Tienen miedo porque es una situación no habitual que los lleva a la reflexión. Y precisamente por eso, porque nos ayuda a reflexionar el silencio es de gran ayuda, pero no saben cómo gestionarlo. Hay miedo a entrar en el propio yo, en la propia conciencia, y por eso hay poca experiencia de lo que supone buscar el silencio. Buscarlo para algo productivo, no solo para un descanso nocturno o una buena siesta. Necesitamos el silencio para pensar. Pero son muchos quienes llevan el móvil conectado en todos los momentos del día.

“El mero callar no procura por sí mismo silencio, -escribe Ratzinger- pues bien puede ocurrir que un hombre exteriormente mudo se halle interiormente desgarrado por la inquietud que le producen las cosas. Alguien puede callar y tener un ruido intranquilizador dentro de sí. Encontrar el silencio significa descubrir un nuevo orden interior”[1]. Y esta es la cuestión pendiente, lo que realmente preocupa, observar a tantas personas que necesitan ruido, tienen miedo a la reflexión.

Muchos no saben ni siquiera que es eso del silencio, porque aunque esté callado en su casa, casi siempre hay un vecino con la televisión demasiado alta o, aunque sea hora de dormir, tenemos un aparato doméstico sonando toda la noche. El concepto de silencio se adquiere en la soledad de la naturaleza. En la montaña hay momentos sobrecogedores, maravillosos, porque se oye el silencio. Es una experiencia que no se puede explicar.

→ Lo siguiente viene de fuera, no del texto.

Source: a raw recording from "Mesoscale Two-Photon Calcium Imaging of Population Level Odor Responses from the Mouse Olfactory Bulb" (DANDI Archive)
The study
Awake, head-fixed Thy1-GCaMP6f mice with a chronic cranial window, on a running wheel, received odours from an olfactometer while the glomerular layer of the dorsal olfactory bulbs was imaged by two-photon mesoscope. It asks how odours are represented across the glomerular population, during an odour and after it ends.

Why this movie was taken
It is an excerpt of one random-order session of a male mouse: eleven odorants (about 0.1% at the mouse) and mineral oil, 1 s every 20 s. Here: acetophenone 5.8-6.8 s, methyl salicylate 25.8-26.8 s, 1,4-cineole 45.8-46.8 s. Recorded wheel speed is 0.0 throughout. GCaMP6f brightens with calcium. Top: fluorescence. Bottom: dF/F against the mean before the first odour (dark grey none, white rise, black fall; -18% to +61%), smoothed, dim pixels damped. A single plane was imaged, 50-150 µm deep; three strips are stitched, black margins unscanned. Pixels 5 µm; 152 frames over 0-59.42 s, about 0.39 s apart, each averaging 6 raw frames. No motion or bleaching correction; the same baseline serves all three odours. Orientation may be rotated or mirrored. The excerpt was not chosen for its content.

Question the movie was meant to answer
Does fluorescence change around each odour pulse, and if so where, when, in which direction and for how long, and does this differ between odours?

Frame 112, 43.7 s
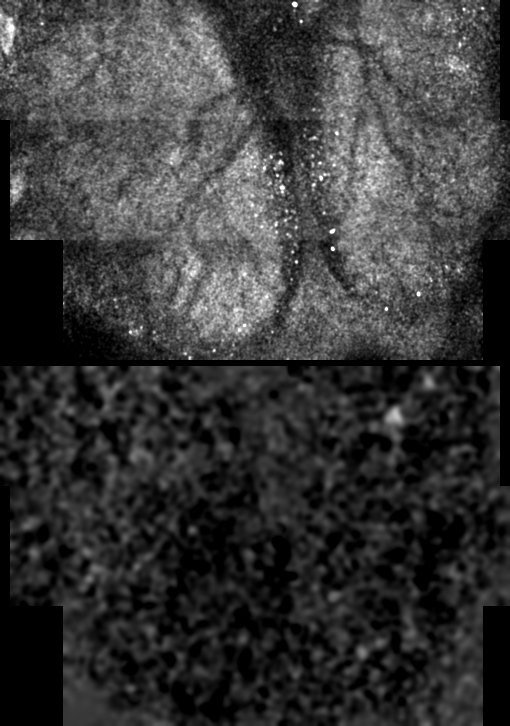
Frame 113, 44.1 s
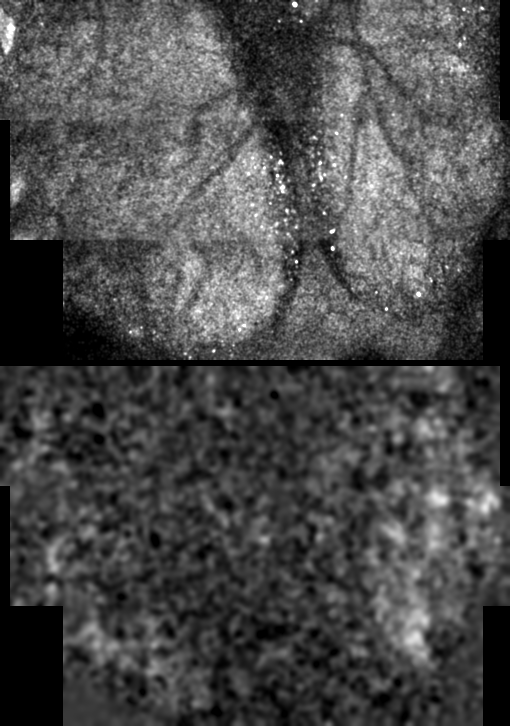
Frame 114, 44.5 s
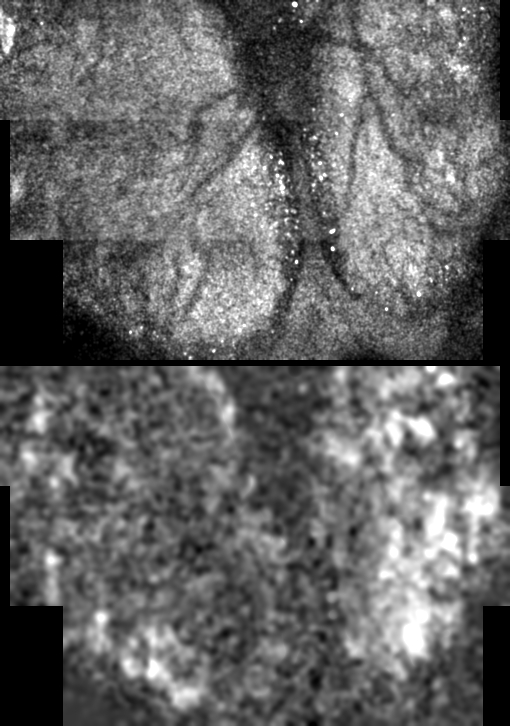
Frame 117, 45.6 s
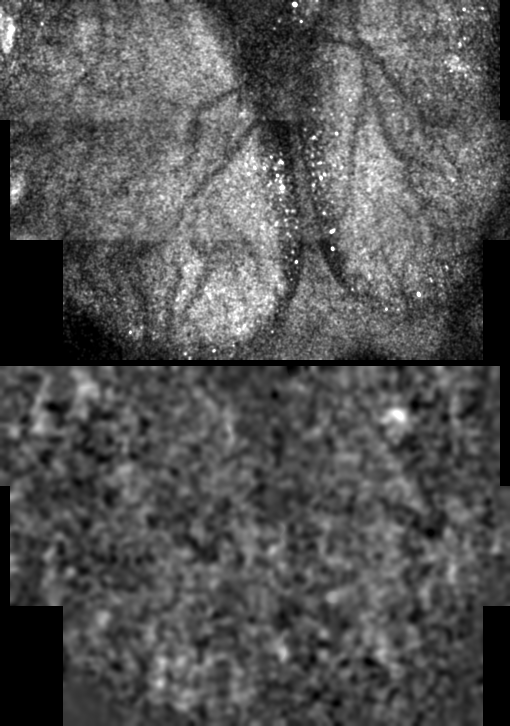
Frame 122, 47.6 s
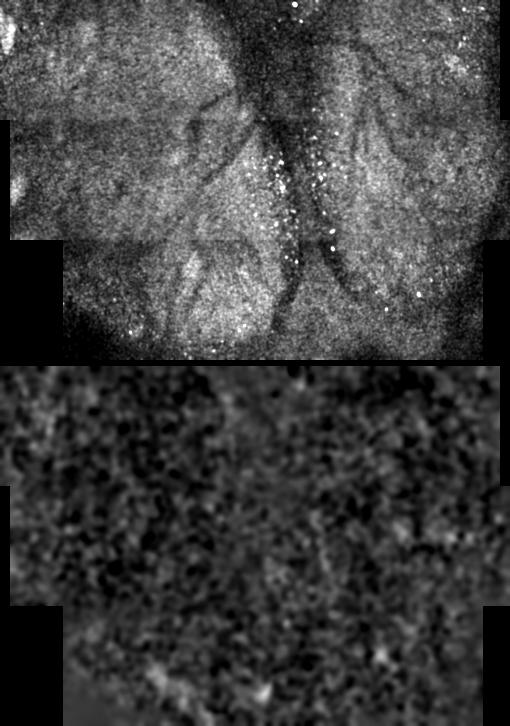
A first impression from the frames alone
A repeating bulb-wide event with nearly the same patch map appears about every 5 s late in the movie, regardless of odour. Seen: flank/rim rises start at about 44.1, 48.8, 54.7 and 59.4 s, so intervals are about 4.7, 5.9 and 4.7 s. The patches largely recur in place. Average rise in the forked-vessel bulb is about 23%, 16%, 18% and 12%. Weaker relatives occur only at 20.9-21.2 and 31.9 s, so the events become more frequent late, and the first of this run precedes cineole. The wheel is still. Inference: sigh- or sniff-bout-locked input, or a slow arousal rhythm, could drive the same mitral/tufted tufts together. A repeated depth shift is the main rival. Four events are too few to prove a rhythm.

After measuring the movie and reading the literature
Odour-free bursts relight the same smell-map patches
In a one-minute clip of a still, awake mouse, many patches of the smell centre brightened together for about a second at least six times outside the odour pulses, in much the same places; brief sniffing, already known to do this, is the likely but untested cause, and a five-second rhythm is not established.

The test that would decide the cause, alignment to breathing, cannot be run: the clip has no respiration, pupil or video record, and no second channel or depth stack. What follows separates what is seen from that untested cause.

Seen: in one still mouse, small patches on the flank of one olfactory bulb and along the rim and medial edge of the other brighten together for one to two seconds. Six complete events occur outside the odour pulses in the minute, at 2.8, 21.2, 32.3, 44.5, 49.2 and 54.7 s, plus a rising final frame. Hot spots chosen from the 44.5 s event alone rise again in 27 of 30 at 49.2 s and 27 of 30 at 54.7 s, but in only 18-20 of 30 in the three weaker events, against 10-24% of random pixels. Fine-scale map correlations among the strong three are 0.69-0.73, while displaced maps reach at most 0.12. The rise is present in raw fluorescence (flank +36 to +57%) and small in the centre of the opposite bulb.

Against the first reader: the intervals are irregular over the minute (CV 0.59), and the apparent five-second run has P = 0.047 before correcting for having been picked out. Counts of 1, 2 and 4 per 20 s, the last including a truncated frame, show no reliable trend. The events are not bulb-wide.

A depth shift is the main artefact. Registration moves at most 0.1 pixel during the events, and 160 bright puncta stay in their quiet range. The same kind of measure rises clearly in two running mice. A small axial shift, or blur of half a pixel, would escape it. Frame averaging and projection cannot create recurring fine-scale maps, though a 60 s excerpt cannot establish a rhythm.

Three of five other movies, from three mice with little wheel movement, also hold off-pulse events with recurring maps, weakly in one. Their maps also appear with odours, and several events follow a pulse by 2-8 s, so carry-over odour may contribute there. Two movies are spoiled by running. None shows a five-second spacing.

Inferred: brief sniff bouts drive many mitral/tufted tufts together (about 70%). The nearest opened paper, PMC3610170, measured sniffing and saw sniff bursts raise mitral/tufted fluorescence across the bulb in clean air in awake mice; PMC13116878 reports a stable airflow- and cholinergic-dependent basal map. What is left here is a sectioned illustration. The passages read of the source paper do not describe it. Verdict: real recurring events, no demonstrated rhythm, cause untested, and an already known kind of activity.

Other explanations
1. Depth shift or motion (about 8%). Against: registration within 0.1 px during the events; 160 puncta rms z 0.95-1.12 in event frames against a quiet range of 0.87-1.15, mean change within 3%. Positive controls: the same kind of measure rises to 1.5-2.3 and 3.3-9.6 in the two running mice (quiet at most 1.21 and 1.31); simulated 0.6 px shift 1.14-1.23 and 0.8 px blur 1.65-1.71. A 0.3 px shift (1.03-1.07) or 0.5 px blur (1.09-1.11) would not be noticed. Gradient/Laplacian/gain predictors explain 1-6% of the event map. For: puncta may lie at another depth, and events hug rims.
2. Laser, detector or stray-light change (under 3% for the patches): field-wide dips at 43.7 and 48.4 s involve the dark midline but cannot make a recurring fine-scale map.
3. Arousal or centrifugal drive without a breathing change (about 12%): fits the cholinergic dependence of the basal map (PMC13116878); not testable here.
4. Intrinsic 5 s rhythm (about 3%): irregular intervals.
5. Lingering or anticipated odour (about 6%): in this clip the 21.2, 32.3, 44.5 and 54.7 s events come 14, 5.5, 18 and 8 s after the last pulse ended, with no fixed lead or lag; 49.2 s is only 2.4 s after cineole. Carry-over is more plausible in some events of the other mice.

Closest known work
PMC3610170 (Blauvelt 2013; opened): awake head-restrained mice, GCaMP2 in mitral/tufted cells, sniffing measured; sniff bursts raise fluorescence across the bulb, including non-responding areas, even in clean air, and the global signal can be used to infer sniff timing. Same: off-odour coactivation in awake mice. What is left here: an optically sectioned example of recurring patch maps in one 60 s clip, without the sniff record; an illustration, not a new finding.
PMC13116878 (opened by passages): stable glomerulus-specific basal map in awake mice, airflow and cholinergic dependent; sustained level, not synchronous events.
PMC7378796 (abstract only): respiration locking of bulb neurons and brain state.
PMC7244196 (abstract only): synchronous infra-slow ensembles, but in the accessory bulb.

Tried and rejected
Rhythm: rejected as unproven (CV 0.59; uncorrected P = 0.047). Circular hot-spot count (30/30): replaced by single-event spots (27/30 and 27/30; weak events 18-20/30). Motion and focus: registration, puncta with simulated and running-mouse controls, map regression; small axial shifts remain untestable. Detector offset: events survive dark-midline subtraction; the black corner sits at the display floor and is uninformative. Sameness with odour maps: in this clip the strongest methyl salicylate and cineole patches lie mostly outside the hot spots, but 2-3 acetophenone patches and several cineole rim patches overlap, the latter possibly because cineole closely follows the 44.5 s event; in mice 126 and 134 odour and off-pulse maps overlap strongly. A check gave no output and was rerun reduced, with the running-mouse control in a check.
Could processing make it? Six-frame averaging (0.39 s) hides single sniffs and blurs onset but cannot create recurring maps. The dF/F baseline contains the 2.8 s event, which can only slightly reduce later values. dF/F inflates dim rims, but rises of 36-57% (flank) and 36-41% (rim) are also present in raw fluorescence. Projection favours its own template frames, so the counts rest on other frames and on shifted-map nulls. A 60 s excerpt cannot establish rhythm or trend.

En esa soledad un pájaro que canta no es obstáculo, no interrumpe el silencio. Tampoco un arroyo que baja bravo por los pequeños valles, en época de deshielo. El ruido de la naturaleza no te impide la reflexión, entrar en ti mismo. Más bien ayuda. “El silencio significa desarrollar el sentido interior, el sentido de la conciencia, el sentido de lo eterno que reside en nosotros, la capacidad de oír a Dios” (p. 483). Por eso nos han advertido tantas veces de la importancia del silencio para poder rezar.

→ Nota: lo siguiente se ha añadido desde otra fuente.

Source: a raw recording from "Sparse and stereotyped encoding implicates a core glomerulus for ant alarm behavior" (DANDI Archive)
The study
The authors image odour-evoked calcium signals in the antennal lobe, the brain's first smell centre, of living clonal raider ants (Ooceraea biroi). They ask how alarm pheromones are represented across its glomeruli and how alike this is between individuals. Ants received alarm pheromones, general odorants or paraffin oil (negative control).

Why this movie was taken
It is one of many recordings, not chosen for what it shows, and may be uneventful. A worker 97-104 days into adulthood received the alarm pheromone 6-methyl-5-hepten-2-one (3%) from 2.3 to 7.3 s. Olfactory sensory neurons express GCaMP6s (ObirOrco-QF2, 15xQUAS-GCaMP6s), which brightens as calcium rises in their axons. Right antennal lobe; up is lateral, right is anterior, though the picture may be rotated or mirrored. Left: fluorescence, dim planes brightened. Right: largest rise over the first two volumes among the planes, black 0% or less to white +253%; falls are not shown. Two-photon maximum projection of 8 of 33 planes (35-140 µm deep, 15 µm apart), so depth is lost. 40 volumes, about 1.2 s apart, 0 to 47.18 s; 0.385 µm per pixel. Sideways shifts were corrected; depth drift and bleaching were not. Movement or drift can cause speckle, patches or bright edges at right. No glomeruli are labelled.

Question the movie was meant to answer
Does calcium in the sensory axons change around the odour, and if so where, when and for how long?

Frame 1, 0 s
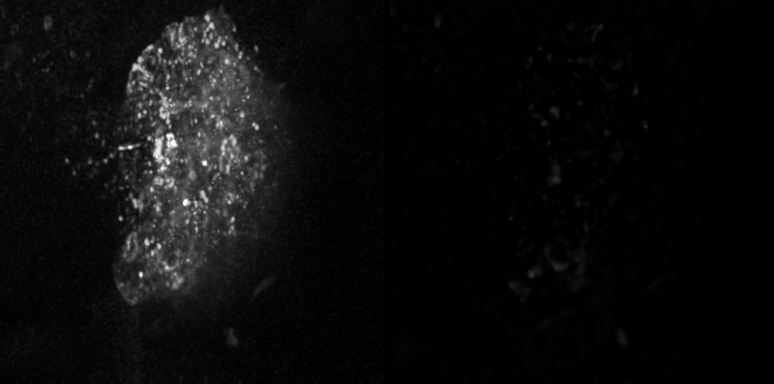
The glowing lobe is the ant's antennal lobe, seen through the terminals of its olfactory sensory neurons. Their cell bodies sit in the antenna, and their axons enter the brain and branch inside glomeruli, where they synapse onto projection neurons and local interneurons. In insects generally, neurons sharing a receptor converge on the same glomerulus, so an odour becomes a spatial pattern of activity; clonal raider ants have about 500 glomeruli. When odorant opens receptor-Orco channels, spikes reach the terminals and calcium enters through voltage-gated channels. GCaMP6s reports that entry, with a decay slow enough to be followed at 1.2 s per volume. The experiment asks which terminals the alarm pheromone recruits, and for how long.

No odour has arrived yet, so the axons are at rest. Their resting fluorescence fills the lobe as a diffuse neuropil glow, with rounded, rimmed patches that are probably glomeruli and many bright puncta, perhaps axonal swellings or autofluorescent granules. A thin, bright process at one edge may be an axon bundle. The change map is nearly dark, as expected when this volume helps define the baseline; its weak specks probably reflect noise or slight movement, though spontaneous activity cannot be excluded.

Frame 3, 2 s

La oración vocal, la oración de petición, se puede desarrollar perfectamente en medio del tráfico, en cualquier circunstancia. Pero la oración mental, que supone oír a Dios necesita un recogimiento que no se encuentra en cualquier lugar. Pero en medio de la ciudad bulliciosa y ruidosa tenemos nuestros reductos. Esos lugares donde predomina el silencio. Delante del sagrario en cualquier iglesia, especialmente en esas capillas de adoración, que son pequeños lugares en los que no se hace otra cosa que estar en silencio con Jesús sacramentado.

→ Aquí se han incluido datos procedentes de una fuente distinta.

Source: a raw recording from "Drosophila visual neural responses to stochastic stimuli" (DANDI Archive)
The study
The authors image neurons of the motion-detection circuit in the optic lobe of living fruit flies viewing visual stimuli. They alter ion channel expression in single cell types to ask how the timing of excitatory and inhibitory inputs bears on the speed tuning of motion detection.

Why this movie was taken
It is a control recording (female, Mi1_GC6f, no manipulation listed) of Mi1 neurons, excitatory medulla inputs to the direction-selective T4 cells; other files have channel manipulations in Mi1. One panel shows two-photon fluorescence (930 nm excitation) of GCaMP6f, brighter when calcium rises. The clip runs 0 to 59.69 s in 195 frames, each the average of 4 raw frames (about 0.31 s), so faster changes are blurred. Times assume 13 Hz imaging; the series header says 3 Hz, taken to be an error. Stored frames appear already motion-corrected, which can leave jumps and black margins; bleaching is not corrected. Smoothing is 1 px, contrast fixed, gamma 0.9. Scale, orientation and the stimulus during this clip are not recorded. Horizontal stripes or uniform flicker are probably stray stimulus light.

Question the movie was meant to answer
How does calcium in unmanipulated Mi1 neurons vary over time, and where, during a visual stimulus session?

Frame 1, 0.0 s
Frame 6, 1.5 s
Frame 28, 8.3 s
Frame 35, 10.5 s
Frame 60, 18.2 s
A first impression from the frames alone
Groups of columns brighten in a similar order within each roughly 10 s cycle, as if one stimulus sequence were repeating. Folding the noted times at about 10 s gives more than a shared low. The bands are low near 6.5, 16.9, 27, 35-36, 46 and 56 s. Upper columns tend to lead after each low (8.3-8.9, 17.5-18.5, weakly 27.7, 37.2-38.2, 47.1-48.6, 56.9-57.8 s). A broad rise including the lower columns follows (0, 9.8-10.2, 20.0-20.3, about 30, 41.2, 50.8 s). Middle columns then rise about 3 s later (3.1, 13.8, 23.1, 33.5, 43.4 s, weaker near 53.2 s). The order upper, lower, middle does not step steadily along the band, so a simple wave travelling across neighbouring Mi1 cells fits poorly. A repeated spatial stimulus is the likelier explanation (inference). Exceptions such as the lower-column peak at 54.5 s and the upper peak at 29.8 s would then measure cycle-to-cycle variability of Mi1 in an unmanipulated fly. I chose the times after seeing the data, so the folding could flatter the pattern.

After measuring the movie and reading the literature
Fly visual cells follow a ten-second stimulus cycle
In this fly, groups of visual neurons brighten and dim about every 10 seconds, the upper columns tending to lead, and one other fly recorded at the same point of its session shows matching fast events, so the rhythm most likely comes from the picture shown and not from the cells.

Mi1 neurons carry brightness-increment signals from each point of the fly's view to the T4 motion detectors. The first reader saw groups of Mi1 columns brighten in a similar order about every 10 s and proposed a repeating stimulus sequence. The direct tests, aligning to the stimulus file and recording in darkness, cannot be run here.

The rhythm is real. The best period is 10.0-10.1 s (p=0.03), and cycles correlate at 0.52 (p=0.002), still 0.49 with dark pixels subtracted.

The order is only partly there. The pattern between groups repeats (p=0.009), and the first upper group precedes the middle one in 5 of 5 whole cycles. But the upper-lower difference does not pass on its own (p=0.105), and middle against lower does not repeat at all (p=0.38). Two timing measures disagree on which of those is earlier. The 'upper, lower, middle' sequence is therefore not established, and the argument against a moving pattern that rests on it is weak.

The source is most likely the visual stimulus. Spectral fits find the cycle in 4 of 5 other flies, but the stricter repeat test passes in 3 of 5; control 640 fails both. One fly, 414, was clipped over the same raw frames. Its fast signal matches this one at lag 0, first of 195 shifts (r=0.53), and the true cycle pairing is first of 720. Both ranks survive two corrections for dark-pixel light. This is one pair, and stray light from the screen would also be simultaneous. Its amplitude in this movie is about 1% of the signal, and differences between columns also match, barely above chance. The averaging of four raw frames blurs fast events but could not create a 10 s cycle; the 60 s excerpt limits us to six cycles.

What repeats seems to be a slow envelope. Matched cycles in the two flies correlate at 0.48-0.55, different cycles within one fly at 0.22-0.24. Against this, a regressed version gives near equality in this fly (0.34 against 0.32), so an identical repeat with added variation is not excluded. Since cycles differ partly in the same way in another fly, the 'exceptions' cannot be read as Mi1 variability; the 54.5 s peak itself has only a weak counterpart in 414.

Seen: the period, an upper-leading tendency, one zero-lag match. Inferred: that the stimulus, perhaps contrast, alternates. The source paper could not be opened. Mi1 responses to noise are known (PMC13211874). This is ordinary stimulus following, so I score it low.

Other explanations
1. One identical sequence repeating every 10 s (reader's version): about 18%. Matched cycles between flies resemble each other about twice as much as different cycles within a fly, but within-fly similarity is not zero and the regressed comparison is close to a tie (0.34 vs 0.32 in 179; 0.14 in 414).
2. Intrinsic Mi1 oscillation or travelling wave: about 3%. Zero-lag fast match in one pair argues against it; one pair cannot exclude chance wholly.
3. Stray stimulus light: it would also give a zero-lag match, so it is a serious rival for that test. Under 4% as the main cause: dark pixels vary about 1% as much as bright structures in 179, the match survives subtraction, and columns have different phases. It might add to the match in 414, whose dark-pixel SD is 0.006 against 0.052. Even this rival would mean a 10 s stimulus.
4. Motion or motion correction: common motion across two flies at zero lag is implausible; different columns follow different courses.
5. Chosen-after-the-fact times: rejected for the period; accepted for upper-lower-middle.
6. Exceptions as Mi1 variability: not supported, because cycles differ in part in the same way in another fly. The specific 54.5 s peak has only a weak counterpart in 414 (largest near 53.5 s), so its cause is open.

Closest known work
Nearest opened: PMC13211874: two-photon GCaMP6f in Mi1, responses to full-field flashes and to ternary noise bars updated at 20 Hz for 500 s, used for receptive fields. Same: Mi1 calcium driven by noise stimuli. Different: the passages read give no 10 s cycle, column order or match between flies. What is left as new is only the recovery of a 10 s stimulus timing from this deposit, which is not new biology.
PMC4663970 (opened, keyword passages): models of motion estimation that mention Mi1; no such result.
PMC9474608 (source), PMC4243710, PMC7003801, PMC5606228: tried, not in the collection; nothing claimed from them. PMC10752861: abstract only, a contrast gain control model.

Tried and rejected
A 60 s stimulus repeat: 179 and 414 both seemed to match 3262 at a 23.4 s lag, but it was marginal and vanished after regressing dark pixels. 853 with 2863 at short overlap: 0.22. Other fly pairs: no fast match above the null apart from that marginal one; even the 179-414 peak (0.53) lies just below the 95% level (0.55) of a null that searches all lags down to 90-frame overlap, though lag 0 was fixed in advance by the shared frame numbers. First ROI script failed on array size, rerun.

Leí hace poco que aumentan en nuestro país las capillas con adoración 24 horas al día. Hasta hace poco se hablaba de 65, ahora ya son 70, de los que tengamos constancia. Es muy de agradecer que las diócesis, las parroquias nos faciliten esas opciones tan útiles y tan a mano. En esos lugares y en otros en los que conseguimos recogimiento nos encontramos, en nuestro interior, con Dios. Es una ayuda imprescindible para la vida interior.